DATA >>
BEGIN

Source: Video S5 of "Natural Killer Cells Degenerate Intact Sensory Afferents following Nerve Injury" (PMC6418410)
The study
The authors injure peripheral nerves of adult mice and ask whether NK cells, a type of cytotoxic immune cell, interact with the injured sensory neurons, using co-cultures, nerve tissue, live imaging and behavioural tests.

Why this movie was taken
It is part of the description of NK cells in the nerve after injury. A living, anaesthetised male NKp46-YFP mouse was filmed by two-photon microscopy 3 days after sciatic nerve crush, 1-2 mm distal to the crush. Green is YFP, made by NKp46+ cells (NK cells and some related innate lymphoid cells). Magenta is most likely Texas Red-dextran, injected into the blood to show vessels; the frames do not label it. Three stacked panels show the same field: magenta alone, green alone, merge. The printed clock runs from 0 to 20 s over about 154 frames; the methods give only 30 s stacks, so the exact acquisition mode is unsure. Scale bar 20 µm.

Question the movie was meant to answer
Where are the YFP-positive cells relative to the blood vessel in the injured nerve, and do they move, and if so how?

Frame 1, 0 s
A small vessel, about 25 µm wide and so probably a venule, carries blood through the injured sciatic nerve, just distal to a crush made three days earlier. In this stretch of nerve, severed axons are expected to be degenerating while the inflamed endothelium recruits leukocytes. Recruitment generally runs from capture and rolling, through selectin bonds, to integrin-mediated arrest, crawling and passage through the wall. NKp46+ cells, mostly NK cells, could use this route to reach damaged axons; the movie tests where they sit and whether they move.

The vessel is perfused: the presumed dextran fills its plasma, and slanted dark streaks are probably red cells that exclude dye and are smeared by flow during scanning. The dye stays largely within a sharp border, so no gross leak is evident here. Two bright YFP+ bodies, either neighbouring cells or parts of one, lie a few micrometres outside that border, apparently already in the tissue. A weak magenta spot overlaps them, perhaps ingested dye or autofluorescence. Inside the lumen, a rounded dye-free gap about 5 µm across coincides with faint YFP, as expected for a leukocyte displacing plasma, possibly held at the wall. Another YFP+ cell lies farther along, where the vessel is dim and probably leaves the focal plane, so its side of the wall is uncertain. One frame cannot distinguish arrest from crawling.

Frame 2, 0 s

END
BEGIN

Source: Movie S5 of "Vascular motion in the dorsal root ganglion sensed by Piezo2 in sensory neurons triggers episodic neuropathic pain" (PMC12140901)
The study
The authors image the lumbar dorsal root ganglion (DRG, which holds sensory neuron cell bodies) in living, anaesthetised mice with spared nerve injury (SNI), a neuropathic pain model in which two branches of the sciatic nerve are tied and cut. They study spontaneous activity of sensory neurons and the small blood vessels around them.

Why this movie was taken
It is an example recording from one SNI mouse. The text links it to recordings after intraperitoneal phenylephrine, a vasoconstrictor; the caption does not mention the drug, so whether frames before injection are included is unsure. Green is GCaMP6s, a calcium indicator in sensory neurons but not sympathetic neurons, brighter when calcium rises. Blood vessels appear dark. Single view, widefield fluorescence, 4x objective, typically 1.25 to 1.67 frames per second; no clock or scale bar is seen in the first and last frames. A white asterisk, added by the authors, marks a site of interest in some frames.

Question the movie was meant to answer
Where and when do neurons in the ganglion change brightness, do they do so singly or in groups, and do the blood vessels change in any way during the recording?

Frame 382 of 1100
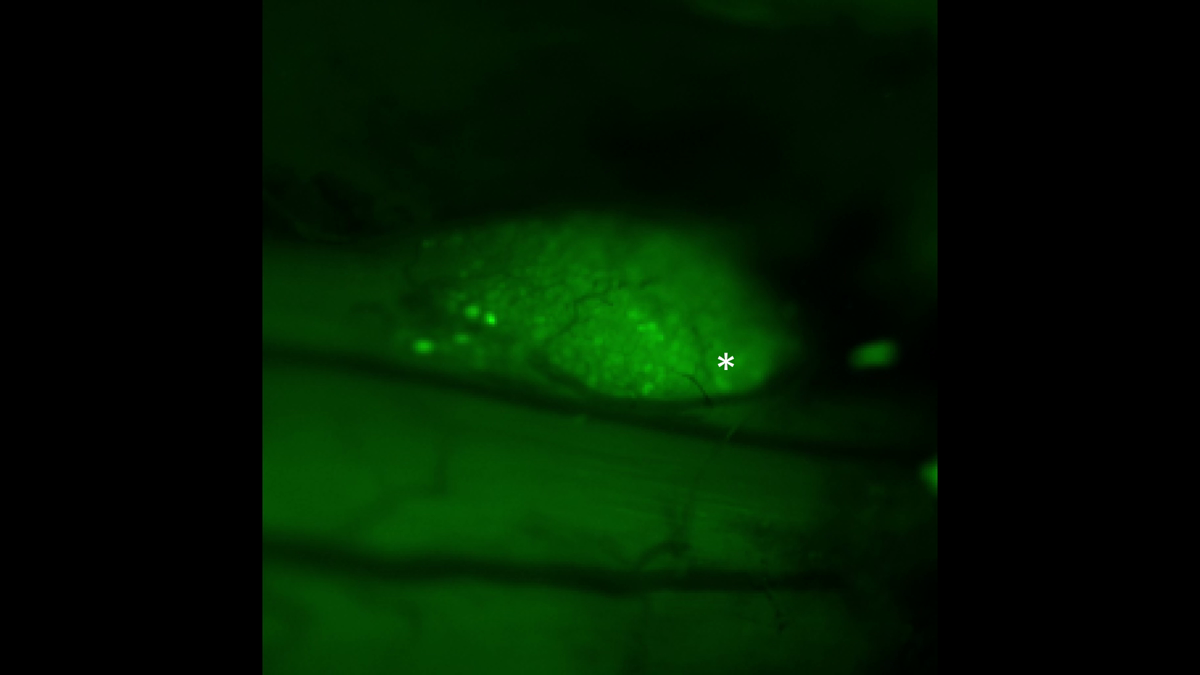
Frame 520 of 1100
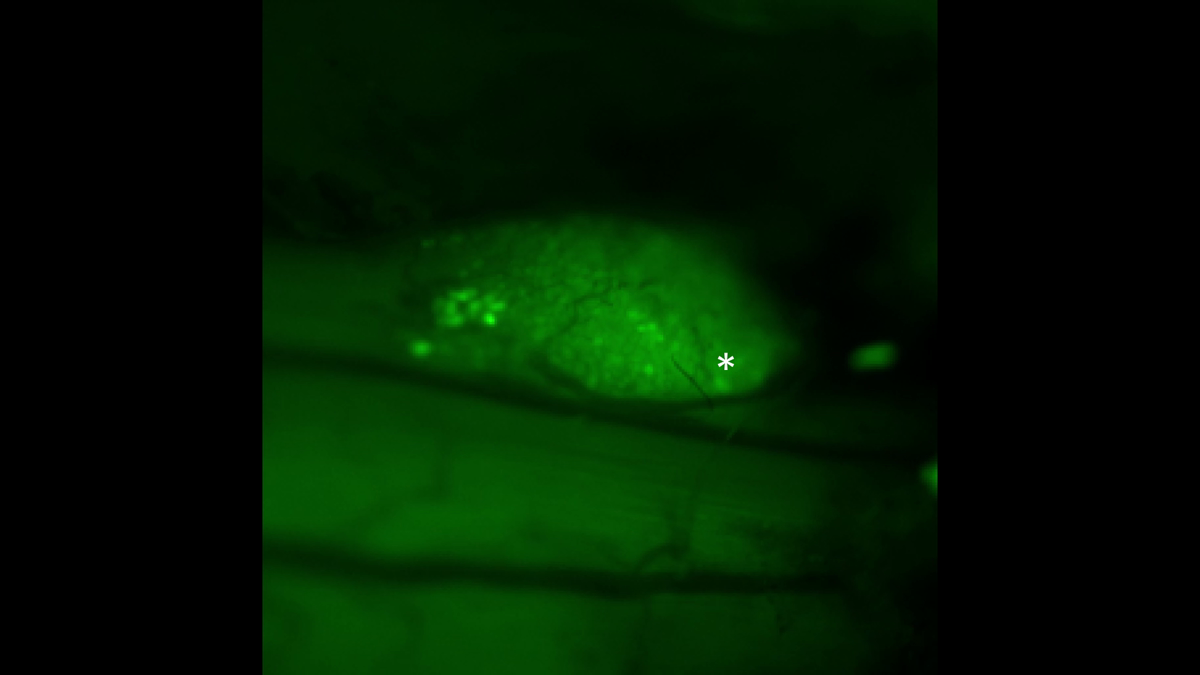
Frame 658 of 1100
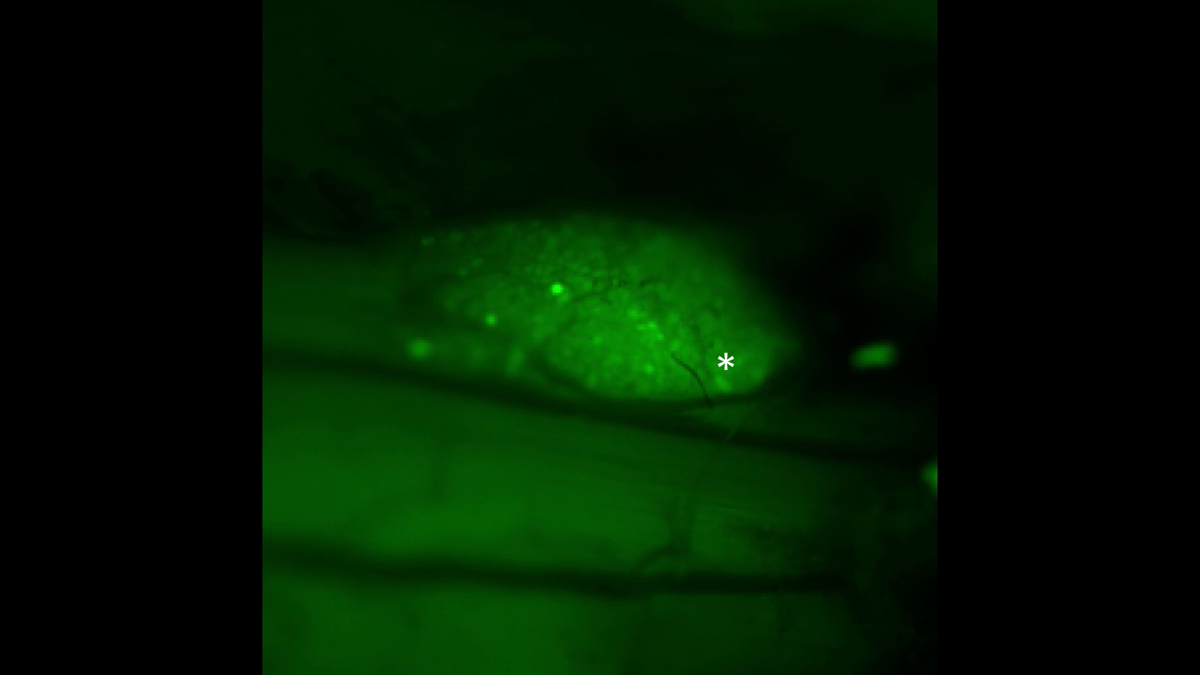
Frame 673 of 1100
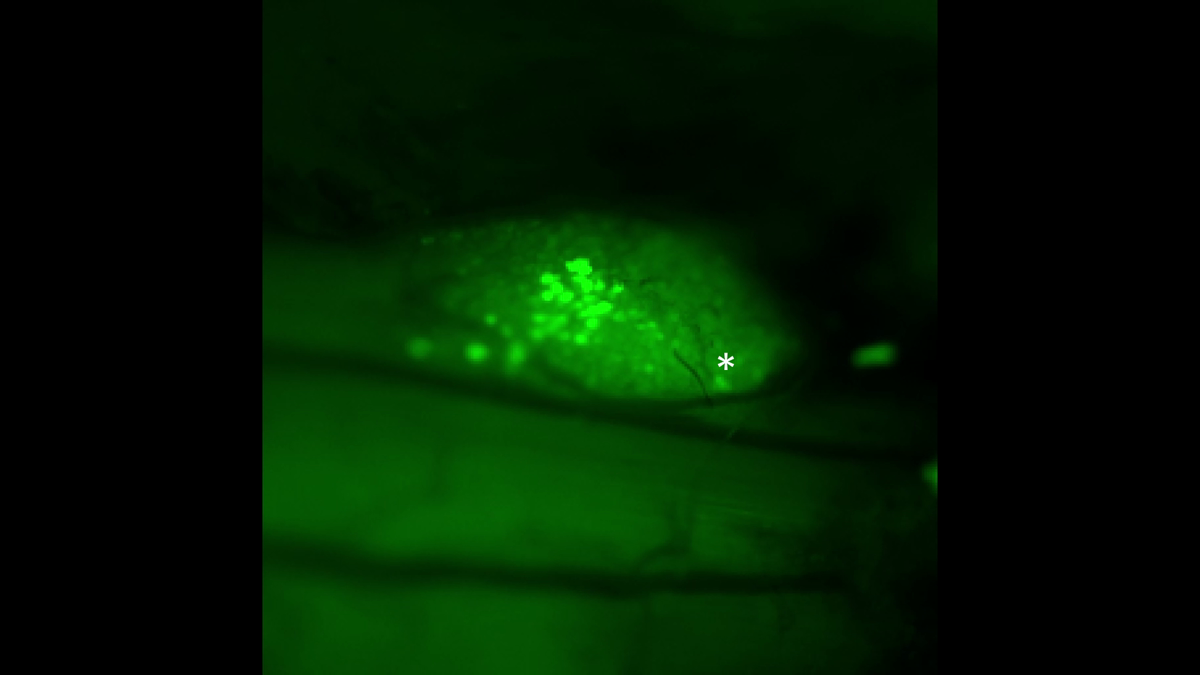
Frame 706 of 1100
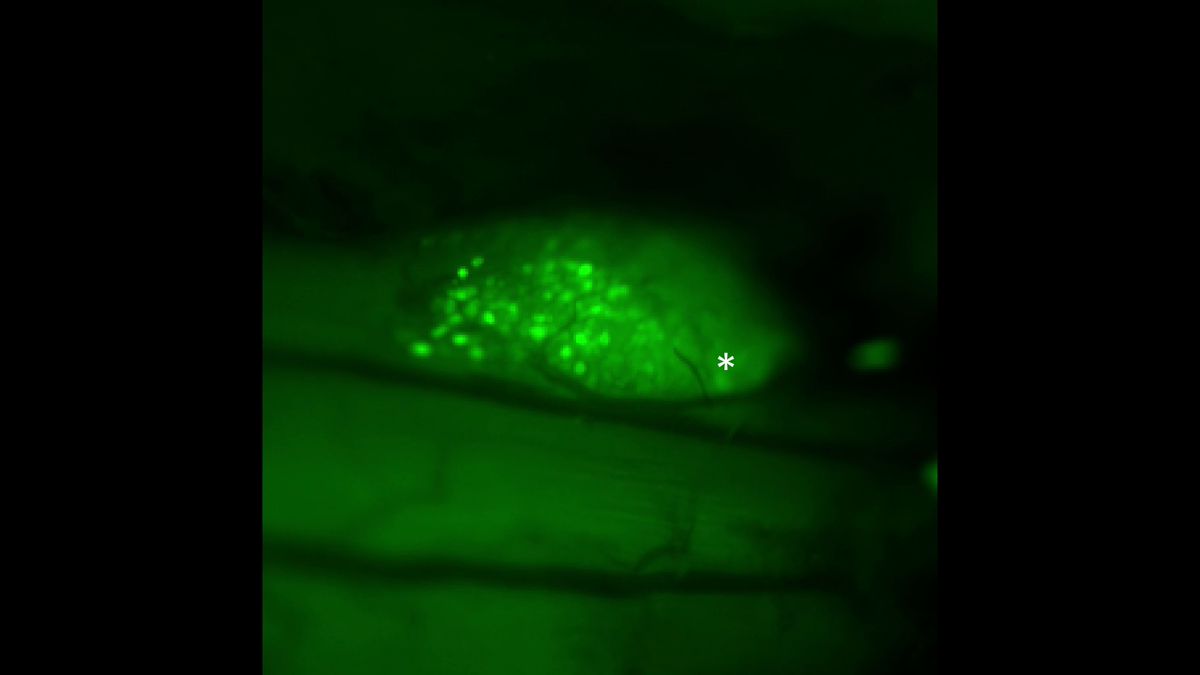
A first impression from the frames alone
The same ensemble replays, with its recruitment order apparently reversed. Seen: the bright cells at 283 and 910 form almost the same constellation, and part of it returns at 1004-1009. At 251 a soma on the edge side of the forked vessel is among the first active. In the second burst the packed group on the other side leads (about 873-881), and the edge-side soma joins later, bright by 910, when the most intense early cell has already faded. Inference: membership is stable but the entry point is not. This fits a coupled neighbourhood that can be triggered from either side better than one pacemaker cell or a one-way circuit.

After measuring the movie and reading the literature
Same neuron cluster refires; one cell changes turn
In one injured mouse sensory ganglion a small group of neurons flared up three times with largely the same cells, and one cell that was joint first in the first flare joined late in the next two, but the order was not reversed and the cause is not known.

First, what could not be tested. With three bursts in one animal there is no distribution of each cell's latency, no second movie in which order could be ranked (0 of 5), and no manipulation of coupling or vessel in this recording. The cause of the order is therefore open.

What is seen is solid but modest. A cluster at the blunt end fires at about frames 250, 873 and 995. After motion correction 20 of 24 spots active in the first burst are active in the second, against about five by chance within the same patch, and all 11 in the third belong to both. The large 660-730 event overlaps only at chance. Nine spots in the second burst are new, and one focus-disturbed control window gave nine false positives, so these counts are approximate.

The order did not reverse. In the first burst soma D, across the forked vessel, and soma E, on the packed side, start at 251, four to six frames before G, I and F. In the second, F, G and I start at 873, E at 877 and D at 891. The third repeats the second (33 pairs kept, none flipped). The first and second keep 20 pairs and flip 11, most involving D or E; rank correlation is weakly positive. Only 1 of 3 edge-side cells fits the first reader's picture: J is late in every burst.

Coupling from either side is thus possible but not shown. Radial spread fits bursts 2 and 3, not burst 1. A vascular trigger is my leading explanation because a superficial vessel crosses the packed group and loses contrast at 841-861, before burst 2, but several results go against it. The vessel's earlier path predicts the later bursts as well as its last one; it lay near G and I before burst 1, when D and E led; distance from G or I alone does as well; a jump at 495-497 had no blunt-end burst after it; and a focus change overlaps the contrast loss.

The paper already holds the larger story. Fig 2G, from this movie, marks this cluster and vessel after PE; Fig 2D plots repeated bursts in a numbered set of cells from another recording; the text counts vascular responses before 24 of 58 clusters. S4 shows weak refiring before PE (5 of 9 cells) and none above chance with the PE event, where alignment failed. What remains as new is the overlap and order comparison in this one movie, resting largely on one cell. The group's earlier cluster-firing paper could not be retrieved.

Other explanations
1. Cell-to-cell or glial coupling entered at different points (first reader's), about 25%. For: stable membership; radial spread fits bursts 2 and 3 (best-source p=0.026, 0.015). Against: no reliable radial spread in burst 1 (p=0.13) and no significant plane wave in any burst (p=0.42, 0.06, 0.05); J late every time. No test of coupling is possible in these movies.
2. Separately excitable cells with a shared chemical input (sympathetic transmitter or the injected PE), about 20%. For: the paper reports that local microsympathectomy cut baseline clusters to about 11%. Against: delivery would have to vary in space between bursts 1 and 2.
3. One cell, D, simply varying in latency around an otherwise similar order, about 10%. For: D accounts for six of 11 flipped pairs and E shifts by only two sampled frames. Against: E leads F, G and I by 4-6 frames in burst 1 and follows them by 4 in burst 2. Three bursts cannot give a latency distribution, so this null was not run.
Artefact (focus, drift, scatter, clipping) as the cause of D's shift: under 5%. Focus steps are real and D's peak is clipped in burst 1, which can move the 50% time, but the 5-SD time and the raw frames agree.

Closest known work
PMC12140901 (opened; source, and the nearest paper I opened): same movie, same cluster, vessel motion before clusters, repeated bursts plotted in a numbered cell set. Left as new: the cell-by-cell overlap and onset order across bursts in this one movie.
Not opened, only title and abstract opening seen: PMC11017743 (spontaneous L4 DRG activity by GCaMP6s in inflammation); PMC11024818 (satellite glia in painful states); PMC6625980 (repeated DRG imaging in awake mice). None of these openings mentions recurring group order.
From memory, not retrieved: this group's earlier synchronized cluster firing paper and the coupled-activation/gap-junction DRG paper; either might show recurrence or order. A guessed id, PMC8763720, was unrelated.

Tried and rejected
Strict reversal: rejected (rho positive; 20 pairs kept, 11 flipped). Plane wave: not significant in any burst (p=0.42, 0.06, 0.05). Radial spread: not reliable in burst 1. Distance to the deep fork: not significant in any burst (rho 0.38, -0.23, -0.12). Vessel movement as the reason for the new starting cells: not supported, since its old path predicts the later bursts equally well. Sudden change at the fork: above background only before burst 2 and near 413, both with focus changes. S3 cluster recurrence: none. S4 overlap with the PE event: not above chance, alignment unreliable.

END

ABOUT THIS TASK >> Among the lines above, find those containing the word "dorsal" and copy each.

ANSWER BELOW >>
Source: Movie S5 of "Vascular motion in the dorsal root ganglion sensed by Piezo2 in sensory neurons triggers episodic neuropathic pain" (PMC12140901)
The authors image the lumbar dorsal root ganglion (DRG, which holds sensory neuron cell bodies) in living, anaesthetised mice with spared nerve injury (SNI), a neuropathic pain model in which two branches of the sciatic nerve are tied and cut. They study spontaneous activity of sensory neurons and the small blood vessels around them.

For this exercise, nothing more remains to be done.